I don’t know that I would pitch 3 liters of starter wort into a 6 gallon batch of beer.
Personally, I’d crash them in the fridge when they hit high krausen (if I happened to be around at the time), let the yeast settle out of suspension, decant the liquid, and pitch just the yeast.
If I was asleep or at work when they hit high krausen, I’d just crash them in the fridge as soon thereafter as I was able.
I had 2 lager starters for a Helles, and put them in the fridge at high Krausen. Guess what, when I opened the fridge they were still going strong! I didn’t want 4 liters of unhopped weaker wort in my Helles, so I put them back out warm till they finished, crashed, and chilled the Helles wort to 39F for 2 days. Pitched the crashed yeast and all seemed to work well.
Yeah, I’ve been letting my starters ferment to completion and then crashing and decanting for years, and it has always worked very, very well for me. Crashing at high krausen is something I just started experimenting with.

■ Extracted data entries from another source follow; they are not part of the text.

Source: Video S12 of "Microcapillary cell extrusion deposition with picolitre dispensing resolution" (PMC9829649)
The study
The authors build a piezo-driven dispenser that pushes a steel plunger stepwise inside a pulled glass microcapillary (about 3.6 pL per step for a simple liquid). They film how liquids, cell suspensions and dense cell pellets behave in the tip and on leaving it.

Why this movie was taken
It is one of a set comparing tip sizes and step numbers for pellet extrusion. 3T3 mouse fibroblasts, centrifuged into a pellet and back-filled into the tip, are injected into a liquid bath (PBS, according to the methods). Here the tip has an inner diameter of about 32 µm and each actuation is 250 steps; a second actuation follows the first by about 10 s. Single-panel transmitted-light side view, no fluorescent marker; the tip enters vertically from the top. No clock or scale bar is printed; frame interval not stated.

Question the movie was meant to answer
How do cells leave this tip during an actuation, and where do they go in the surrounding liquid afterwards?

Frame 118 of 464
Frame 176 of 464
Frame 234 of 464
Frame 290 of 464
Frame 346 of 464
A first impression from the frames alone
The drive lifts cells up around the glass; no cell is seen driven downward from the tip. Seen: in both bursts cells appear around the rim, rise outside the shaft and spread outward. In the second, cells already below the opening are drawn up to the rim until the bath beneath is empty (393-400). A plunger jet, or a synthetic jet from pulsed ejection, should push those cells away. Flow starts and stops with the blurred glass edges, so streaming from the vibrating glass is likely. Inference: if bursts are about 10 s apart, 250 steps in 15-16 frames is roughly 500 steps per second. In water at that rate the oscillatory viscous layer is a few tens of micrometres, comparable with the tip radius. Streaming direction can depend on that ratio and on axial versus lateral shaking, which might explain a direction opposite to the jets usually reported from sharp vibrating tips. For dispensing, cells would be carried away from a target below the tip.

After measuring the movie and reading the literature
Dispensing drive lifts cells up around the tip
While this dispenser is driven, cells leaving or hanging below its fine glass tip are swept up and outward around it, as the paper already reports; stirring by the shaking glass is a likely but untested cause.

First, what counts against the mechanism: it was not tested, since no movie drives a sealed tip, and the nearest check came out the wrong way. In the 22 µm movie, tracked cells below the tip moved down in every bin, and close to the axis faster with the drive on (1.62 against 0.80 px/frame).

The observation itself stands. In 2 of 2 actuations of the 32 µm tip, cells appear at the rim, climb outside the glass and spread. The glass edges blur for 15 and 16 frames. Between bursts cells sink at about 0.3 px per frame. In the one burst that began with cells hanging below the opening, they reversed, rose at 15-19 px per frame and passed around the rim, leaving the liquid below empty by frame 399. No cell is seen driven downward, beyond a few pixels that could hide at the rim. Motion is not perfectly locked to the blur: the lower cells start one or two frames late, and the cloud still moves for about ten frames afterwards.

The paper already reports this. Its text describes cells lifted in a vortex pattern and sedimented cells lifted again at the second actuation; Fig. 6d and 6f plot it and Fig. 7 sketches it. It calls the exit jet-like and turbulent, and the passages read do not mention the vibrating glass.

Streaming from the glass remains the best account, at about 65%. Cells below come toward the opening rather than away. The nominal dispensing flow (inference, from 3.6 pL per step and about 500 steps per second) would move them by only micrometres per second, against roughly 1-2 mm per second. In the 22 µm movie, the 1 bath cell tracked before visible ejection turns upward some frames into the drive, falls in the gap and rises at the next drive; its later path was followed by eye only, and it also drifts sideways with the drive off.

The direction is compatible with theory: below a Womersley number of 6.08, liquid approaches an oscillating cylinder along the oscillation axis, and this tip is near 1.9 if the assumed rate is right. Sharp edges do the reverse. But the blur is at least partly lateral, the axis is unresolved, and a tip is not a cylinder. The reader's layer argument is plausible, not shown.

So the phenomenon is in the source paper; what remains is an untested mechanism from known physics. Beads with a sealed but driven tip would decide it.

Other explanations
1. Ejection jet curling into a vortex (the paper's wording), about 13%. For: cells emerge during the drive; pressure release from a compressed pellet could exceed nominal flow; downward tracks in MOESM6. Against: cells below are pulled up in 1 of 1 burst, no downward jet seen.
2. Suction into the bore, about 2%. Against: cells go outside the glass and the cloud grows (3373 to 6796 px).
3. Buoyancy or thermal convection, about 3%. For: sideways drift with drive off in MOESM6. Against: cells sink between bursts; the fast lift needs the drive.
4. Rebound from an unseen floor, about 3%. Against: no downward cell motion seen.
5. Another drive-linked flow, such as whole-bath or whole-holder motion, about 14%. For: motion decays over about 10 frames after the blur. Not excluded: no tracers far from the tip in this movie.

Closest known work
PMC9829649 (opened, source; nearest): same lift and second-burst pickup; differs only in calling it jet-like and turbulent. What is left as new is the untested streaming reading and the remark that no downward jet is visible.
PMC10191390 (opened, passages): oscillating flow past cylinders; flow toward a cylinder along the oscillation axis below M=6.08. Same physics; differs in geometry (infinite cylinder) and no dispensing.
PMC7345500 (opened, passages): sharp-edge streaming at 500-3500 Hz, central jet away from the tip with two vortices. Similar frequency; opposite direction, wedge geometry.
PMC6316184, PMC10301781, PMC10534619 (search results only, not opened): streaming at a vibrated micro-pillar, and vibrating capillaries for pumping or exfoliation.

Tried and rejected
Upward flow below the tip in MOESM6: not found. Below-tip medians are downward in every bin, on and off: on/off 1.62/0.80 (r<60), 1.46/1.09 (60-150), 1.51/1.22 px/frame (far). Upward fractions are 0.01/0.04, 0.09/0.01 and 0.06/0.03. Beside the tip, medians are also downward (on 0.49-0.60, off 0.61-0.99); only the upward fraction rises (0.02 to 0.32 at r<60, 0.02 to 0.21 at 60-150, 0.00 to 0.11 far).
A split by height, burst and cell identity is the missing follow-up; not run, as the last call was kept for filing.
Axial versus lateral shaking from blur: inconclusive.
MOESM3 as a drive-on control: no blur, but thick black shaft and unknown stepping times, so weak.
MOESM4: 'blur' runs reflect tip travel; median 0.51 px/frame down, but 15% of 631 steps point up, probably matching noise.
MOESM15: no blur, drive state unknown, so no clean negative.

I do not crash shaken starters. However, then again, I never go beyond a liter for a 5 to 6-gallon batch of ale or lager. Growth is exponential, not linear. The difference between a 1L starter and a 2L starter is one replication period.
I pitched the yeast to the starter 30 hrs ago and it doesn’t look like it’s near high krausen yet. What would likely be the time of a replication period for a lager yeast at 60*F ?
No, the replication period is the amount of time that it takes for a yeast culture to double cell count-wise. Under ideal conditions, the cell count doubles every 90 minutes after the lag phase has been exited. Doubling time increases as temperature decreases.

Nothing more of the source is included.